**What you need to do**: Your reply should hold every entry below exactly as written and none of the pictures.

(Records from a data collection)
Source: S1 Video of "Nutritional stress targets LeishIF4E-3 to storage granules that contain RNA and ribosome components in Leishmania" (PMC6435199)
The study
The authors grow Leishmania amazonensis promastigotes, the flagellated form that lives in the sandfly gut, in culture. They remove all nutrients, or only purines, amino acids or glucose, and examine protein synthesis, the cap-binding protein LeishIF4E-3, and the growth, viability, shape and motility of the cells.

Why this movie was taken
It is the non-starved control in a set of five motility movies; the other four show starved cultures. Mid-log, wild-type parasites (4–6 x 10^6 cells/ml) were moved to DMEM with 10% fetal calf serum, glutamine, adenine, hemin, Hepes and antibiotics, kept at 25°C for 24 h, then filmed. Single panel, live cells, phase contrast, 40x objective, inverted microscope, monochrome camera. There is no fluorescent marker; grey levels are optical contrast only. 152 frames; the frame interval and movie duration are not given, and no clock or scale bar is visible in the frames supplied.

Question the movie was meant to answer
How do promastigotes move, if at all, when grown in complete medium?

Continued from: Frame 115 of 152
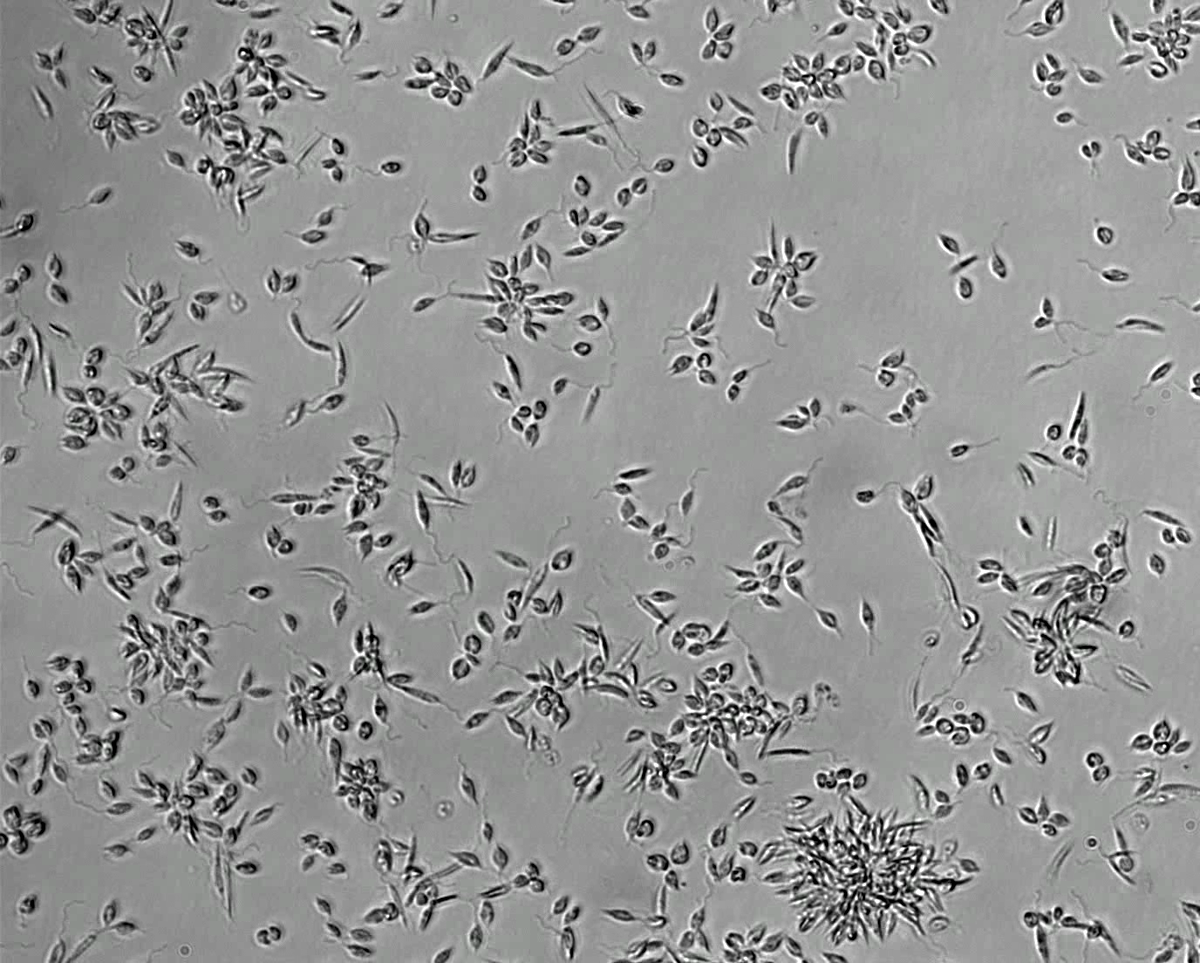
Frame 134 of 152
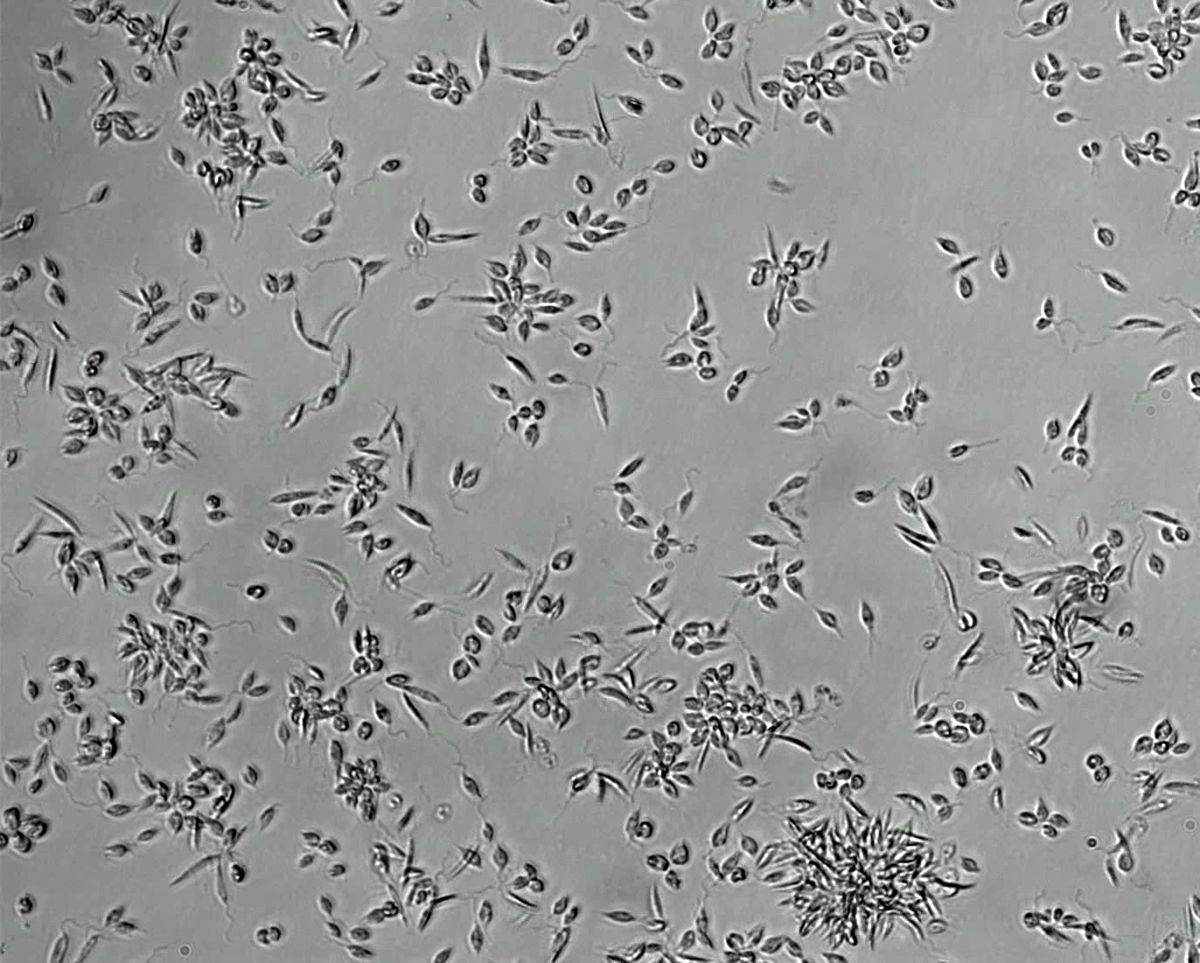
Contact is brief for some fed promastigotes and lasting for others. The swimmer that reached the upper cluster did not attach: it worked its way past the small group there and now lies on the far side, still moving. The pale cell in the open area just below is a different one, which came out of that small group in the last few frames. A second pale cell left the upper cluster, looped down at about a body length per frame and stopped against the rosette below, where it still lies. So the same kind of encounter can end in passing or in docking. At left centre the two slender cells that had crossed now lie apart, one of them moving up to join the slender cells above.

Other slender cells stay hinged as their flagella turn them. Below the left-centre cluster, a slender cell swings away from the body it had been lying against, making a V with the rears together and both flagella outward. Two bodies lay apart there earlier, so this is probably not a single cell splitting. At lower left a V that had closed opens again. One member carries its flagellum outward but the other shows none at its outer tip, unlike daughters joined at the rear, so adhesion is more likely.

Most ovoid groups hold their places while the large aggregate creeps steadily on.

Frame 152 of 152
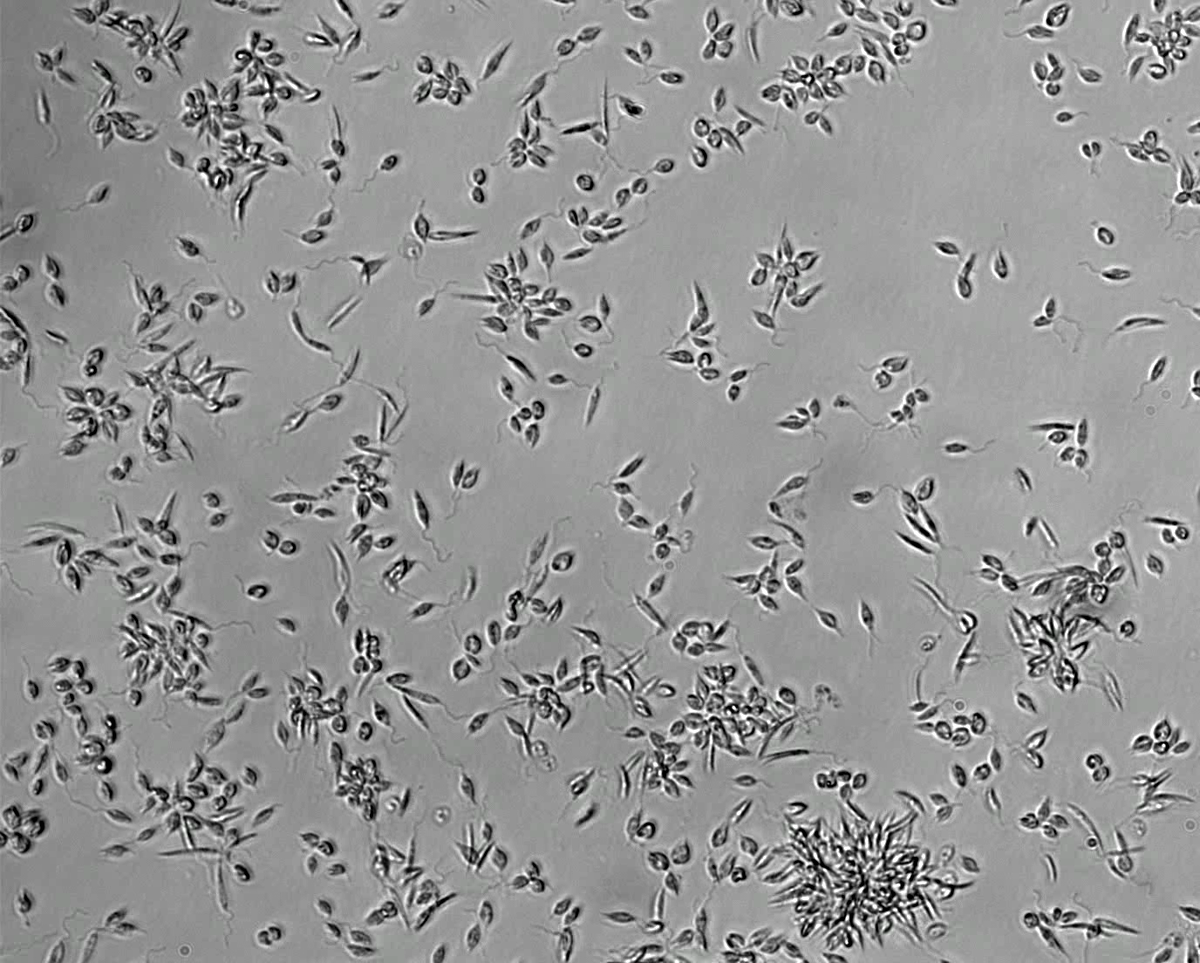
The fed promastigotes end the movie with flagella still powering both free swimming and turns about held ends. The pale cell below the upper cluster sweeps right and then curves upward round the cluster's edge, covering about seven body lengths in eight frames before slowing and being lost from view. Fast cells took much the same curve earlier, so one cell may be circling there, though its identity cannot be followed through the crowd. Another pale cell enters from the left edge and is soon beside the left-hand clusters, but the movie ends before showing whether it attaches.

At centre left, the slender cell that met a plumper one earlier sweeps from oblique to nearly level, then returns upright, still hinged at its flagellar end. The newcomer above the left-centre cluster stays with the slender cells there, their bodies shifting against one another. The lower-left V opens again to about a right angle. These joints suit adherent or entangled cells better than late daughters; none separates.

The ovoid groups hold their places. The large aggregate has crept about one and a half ovoid body lengths from where it began, so it moves as a unit. Complete medium therefore supports active but uneven motility, probably limited by tethering as well as by differences in beating, so low displacement alone would not prove flagellar failure.

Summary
Each promastigote carries a flagellum whose dynein-driven beating, known from other work, consumes ATP and pulls or turns the cell. No frame interval is given, so times are frame numbers. In this fed culture, slender cells did most of the moving while many ovoid cells held their places. Free swimmers were present from the first frames: two crossed the upper left by frame 15, and another ran from the upper to the right-hand cluster at about 18–33. From 46 to 115, three slender cells crossed the open upper-right area, their flagella ahead of them. Faster pale cells swept a curve below the upper cluster at about 56–64, 74–82, 108–114 and 132–146. Meanwhile many slender cells pivoted about a held end, often the flagellar end. Some encounters ended in passing and others in docking, as beside the rosette from about 132. No division was completed. The large aggregate crept steadily, about one and a half ovoid body lengths in all. Tethering probably turns much flagellar work into rotation.

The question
In complete medium the promastigotes move actively but unevenly: some swim many body lengths, many slender ones pivot, and many ovoid ones barely travel. The movie clearly answers whether they move. It partly answers how: where the flagellum of a free swimmer is visible it leads the body, as expected for the pulling tip-to-base beat (PMC7595685), and paths are often curved. Fast cells cover about a body length per frame and slow ones a fifth to a third. Without a time scale there is no true speed, and beat frequency and wave direction are not resolved. Neighbours that stay put argue against bulk flow. This control alone cannot show what starvation changes, and clustering would complicate comparing displacement between cultures.

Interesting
The large aggregate moved as a unit and at a nearly steady pace while clusters around it shifted about a tenth as far or less. Its members' pulls may not fully cancel, though local flow or a pull through the cells at its edge could contribute. I am sure of the shift, not its cause. Tracking aggregates with flow beads, with and without flagellar paralysis, would test this.

Mobility follows shape. In an automated count, a body still lay at the same place 19 frames later for 81% of ovoid cells but 56% of slender ones, although slender cells were also harder to detect twice. This could reflect cell-cycle stage, differentiation or adhesion. Shape-sorted tracking with kinetoplast and nuclear staining, plus gentle detachment, would separate these.

Several pivoting slender cells were hinged at the flagellar end with the pointed rear sweeping free, and one such joint formed when separate cells met at about frame 100. That points to sticky or tangled flagella, perhaps a first step toward a rosette, rather than late daughters, which stay joined at the rear (PMC10927142). A bent body at left, narrow in the middle and with a flagellum at each end, is the better candidate for late division. The geometry is clear; what makes the contact is a guess. Labelling flagellar membrane and following new contacts for longer would test it.

**Answer to this problem**:
Source: S1 Video of "Nutritional stress targets LeishIF4E-3 to storage granules that contain RNA and ribosome components in Leishmania" (PMC6435199)
The study
The authors grow Leishmania amazonensis promastigotes, the flagellated form that lives in the sandfly gut, in culture. They remove all nutrients, or only purines, amino acids or glucose, and examine protein synthesis, the cap-binding protein LeishIF4E-3, and the growth, viability, shape and motility of the cells.

Why this movie was taken
It is the non-starved control in a set of five motility movies; the other four show starved cultures. Mid-log, wild-type parasites (4–6 x 10^6 cells/ml) were moved to DMEM with 10% fetal calf serum, glutamine, adenine, hemin, Hepes and antibiotics, kept at 25°C for 24 h, then filmed. Single panel, live cells, phase contrast, 40x objective, inverted microscope, monochrome camera. There is no fluorescent marker; grey levels are optical contrast only. 152 frames; the frame interval and movie duration are not given, and no clock or scale bar is visible in the frames supplied.

Question the movie was meant to answer
How do promastigotes move, if at all, when grown in complete medium?

Continued from: Frame 115 of 152
Frame 134 of 152
Contact is brief for some fed promastigotes and lasting for others. The swimmer that reached the upper cluster did not attach: it worked its way past the small group there and now lies on the far side, still moving. The pale cell in the open area just below is a different one, which came out of that small group in the last few frames. A second pale cell left the upper cluster, looped down at about a body length per frame and stopped against the rosette below, where it still lies. So the same kind of encounter can end in passing or in docking. At left centre the two slender cells that had crossed now lie apart, one of them moving up to join the slender cells above.

Other slender cells stay hinged as their flagella turn them. Below the left-centre cluster, a slender cell swings away from the body it had been lying against, making a V with the rears together and both flagella outward. Two bodies lay apart there earlier, so this is probably not a single cell splitting. At lower left a V that had closed opens again. One member carries its flagellum outward but the other shows none at its outer tip, unlike daughters joined at the rear, so adhesion is more likely.

Most ovoid groups hold their places while the large aggregate creeps steadily on.

Frame 152 of 152
The fed promastigotes end the movie with flagella still powering both free swimming and turns about held ends. The pale cell below the upper cluster sweeps right and then curves upward round the cluster's edge, covering about seven body lengths in eight frames before slowing and being lost from view. Fast cells took much the same curve earlier, so one cell may be circling there, though its identity cannot be followed through the crowd. Another pale cell enters from the left edge and is soon beside the left-hand clusters, but the movie ends before showing whether it attaches.

At centre left, the slender cell that met a plumper one earlier sweeps from oblique to nearly level, then returns upright, still hinged at its flagellar end. The newcomer above the left-centre cluster stays with the slender cells there, their bodies shifting against one another. The lower-left V opens again to about a right angle. These joints suit adherent or entangled cells better than late daughters; none separates.

The ovoid groups hold their places. The large aggregate has crept about one and a half ovoid body lengths from where it began, so it moves as a unit. Complete medium therefore supports active but uneven motility, probably limited by tethering as well as by differences in beating, so low displacement alone would not prove flagellar failure.

Summary
Each promastigote carries a flagellum whose dynein-driven beating, known from other work, consumes ATP and pulls or turns the cell. No frame interval is given, so times are frame numbers. In this fed culture, slender cells did most of the moving while many ovoid cells held their places. Free swimmers were present from the first frames: two crossed the upper left by frame 15, and another ran from the upper to the right-hand cluster at about 18–33. From 46 to 115, three slender cells crossed the open upper-right area, their flagella ahead of them. Faster pale cells swept a curve below the upper cluster at about 56–64, 74–82, 108–114 and 132–146. Meanwhile many slender cells pivoted about a held end, often the flagellar end. Some encounters ended in passing and others in docking, as beside the rosette from about 132. No division was completed. The large aggregate crept steadily, about one and a half ovoid body lengths in all. Tethering probably turns much flagellar work into rotation.

The question
In complete medium the promastigotes move actively but unevenly: some swim many body lengths, many slender ones pivot, and many ovoid ones barely travel. The movie clearly answers whether they move. It partly answers how: where the flagellum of a free swimmer is visible it leads the body, as expected for the pulling tip-to-base beat (PMC7595685), and paths are often curved. Fast cells cover about a body length per frame and slow ones a fifth to a third. Without a time scale there is no true speed, and beat frequency and wave direction are not resolved. Neighbours that stay put argue against bulk flow. This control alone cannot show what starvation changes, and clustering would complicate comparing displacement between cultures.

Interesting
The large aggregate moved as a unit and at a nearly steady pace while clusters around it shifted about a tenth as far or less. Its members' pulls may not fully cancel, though local flow or a pull through the cells at its edge could contribute. I am sure of the shift, not its cause. Tracking aggregates with flow beads, with and without flagellar paralysis, would test this.

Mobility follows shape. In an automated count, a body still lay at the same place 19 frames later for 81% of ovoid cells but 56% of slender ones, although slender cells were also harder to detect twice. This could reflect cell-cycle stage, differentiation or adhesion. Shape-sorted tracking with kinetoplast and nuclear staining, plus gentle detachment, would separate these.

Several pivoting slender cells were hinged at the flagellar end with the pointed rear sweeping free, and one such joint formed when separate cells met at about frame 100. That points to sticky or tangled flagella, perhaps a first step toward a rosette, rather than late daughters, which stay joined at the rear (PMC10927142). A bent body at left, narrow in the middle and with a flagellum at each end, is the better candidate for late division. The geometry is clear; what makes the contact is a guess. Labelling flagellar membrane and following new contacts for longer would test it.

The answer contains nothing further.